### TASK DESCRIPTION
Your task is to transcribe all of the data below exactly, omitting the images.

=== RECORDS FOR THIS TASK ===

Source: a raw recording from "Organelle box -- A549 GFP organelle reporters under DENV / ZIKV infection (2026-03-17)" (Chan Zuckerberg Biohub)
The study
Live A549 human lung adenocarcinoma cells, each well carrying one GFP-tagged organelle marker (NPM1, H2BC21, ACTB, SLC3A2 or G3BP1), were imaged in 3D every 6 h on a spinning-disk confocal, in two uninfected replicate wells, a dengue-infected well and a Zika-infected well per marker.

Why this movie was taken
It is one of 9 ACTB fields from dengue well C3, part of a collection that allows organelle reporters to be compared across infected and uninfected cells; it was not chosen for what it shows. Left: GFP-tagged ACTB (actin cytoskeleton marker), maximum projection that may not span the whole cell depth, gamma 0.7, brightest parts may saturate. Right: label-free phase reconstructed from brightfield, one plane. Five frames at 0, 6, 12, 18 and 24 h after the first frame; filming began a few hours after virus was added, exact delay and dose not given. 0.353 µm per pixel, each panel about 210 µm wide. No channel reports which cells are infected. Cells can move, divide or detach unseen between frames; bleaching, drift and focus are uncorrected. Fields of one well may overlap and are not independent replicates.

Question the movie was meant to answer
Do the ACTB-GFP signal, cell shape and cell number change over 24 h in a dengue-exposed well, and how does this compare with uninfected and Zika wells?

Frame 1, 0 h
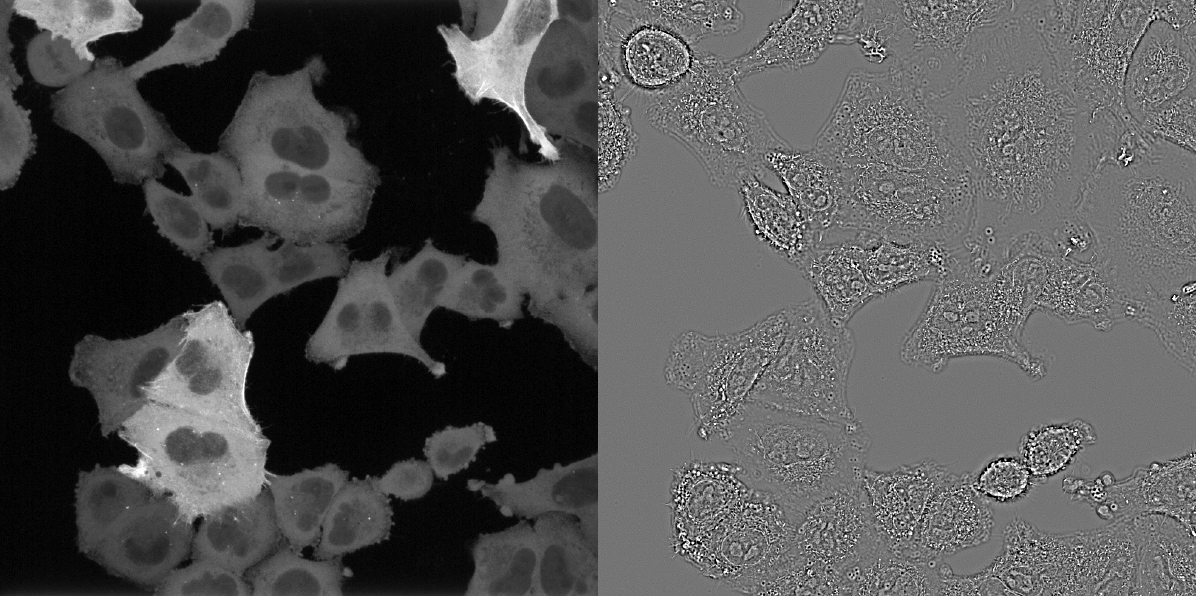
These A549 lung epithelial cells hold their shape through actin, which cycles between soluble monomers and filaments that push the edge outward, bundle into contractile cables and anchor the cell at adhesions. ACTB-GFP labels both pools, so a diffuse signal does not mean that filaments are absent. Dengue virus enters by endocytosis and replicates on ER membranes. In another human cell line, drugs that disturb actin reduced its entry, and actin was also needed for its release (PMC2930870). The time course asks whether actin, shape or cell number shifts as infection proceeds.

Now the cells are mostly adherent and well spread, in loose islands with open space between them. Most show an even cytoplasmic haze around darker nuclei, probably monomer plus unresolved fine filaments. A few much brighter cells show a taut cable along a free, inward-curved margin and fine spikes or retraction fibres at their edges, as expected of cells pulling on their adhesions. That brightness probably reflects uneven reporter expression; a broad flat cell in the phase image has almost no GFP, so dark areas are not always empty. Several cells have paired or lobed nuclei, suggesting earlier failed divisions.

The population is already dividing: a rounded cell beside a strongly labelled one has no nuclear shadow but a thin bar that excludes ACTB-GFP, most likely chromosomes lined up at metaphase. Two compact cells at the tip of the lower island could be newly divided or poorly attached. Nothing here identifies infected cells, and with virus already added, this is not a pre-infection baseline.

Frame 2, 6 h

===

### WRITTEN RESPONSE
Source: a raw recording from "Organelle box -- A549 GFP organelle reporters under DENV / ZIKV infection (2026-03-17)" (Chan Zuckerberg Biohub)
The study
Live A549 human lung adenocarcinoma cells, each well carrying one GFP-tagged organelle marker (NPM1, H2BC21, ACTB, SLC3A2 or G3BP1), were imaged in 3D every 6 h on a spinning-disk confocal, in two uninfected replicate wells, a dengue-infected well and a Zika-infected well per marker.

Why this movie was taken
It is one of 9 ACTB fields from dengue well C3, part of a collection that allows organelle reporters to be compared across infected and uninfected cells; it was not chosen for what it shows. Left: GFP-tagged ACTB (actin cytoskeleton marker), maximum projection that may not span the whole cell depth, gamma 0.7, brightest parts may saturate. Right: label-free phase reconstructed from brightfield, one plane. Five frames at 0, 6, 12, 18 and 24 h after the first frame; filming began a few hours after virus was added, exact delay and dose not given. 0.353 µm per pixel, each panel about 210 µm wide. No channel reports which cells are infected. Cells can move, divide or detach unseen between frames; bleaching, drift and focus are uncorrected. Fields of one well may overlap and are not independent replicates.

Question the movie was meant to answer
Do the ACTB-GFP signal, cell shape and cell number change over 24 h in a dengue-exposed well, and how does this compare with uninfected and Zika wells?

Frame 1, 0 h
These A549 lung epithelial cells hold their shape through actin, which cycles between soluble monomers and filaments that push the edge outward, bundle into contractile cables and anchor the cell at adhesions. ACTB-GFP labels both pools, so a diffuse signal does not mean that filaments are absent. Dengue virus enters by endocytosis and replicates on ER membranes. In another human cell line, drugs that disturb actin reduced its entry, and actin was also needed for its release (PMC2930870). The time course asks whether actin, shape or cell number shifts as infection proceeds.

Now the cells are mostly adherent and well spread, in loose islands with open space between them. Most show an even cytoplasmic haze around darker nuclei, probably monomer plus unresolved fine filaments. A few much brighter cells show a taut cable along a free, inward-curved margin and fine spikes or retraction fibres at their edges, as expected of cells pulling on their adhesions. That brightness probably reflects uneven reporter expression; a broad flat cell in the phase image has almost no GFP, so dark areas are not always empty. Several cells have paired or lobed nuclei, suggesting earlier failed divisions.

The population is already dividing: a rounded cell beside a strongly labelled one has no nuclear shadow but a thin bar that excludes ACTB-GFP, most likely chromosomes lined up at metaphase. Two compact cells at the tip of the lower island could be newly divided or poorly attached. Nothing here identifies infected cells, and with virus already added, this is not a pre-infection baseline.

Frame 2, 6 h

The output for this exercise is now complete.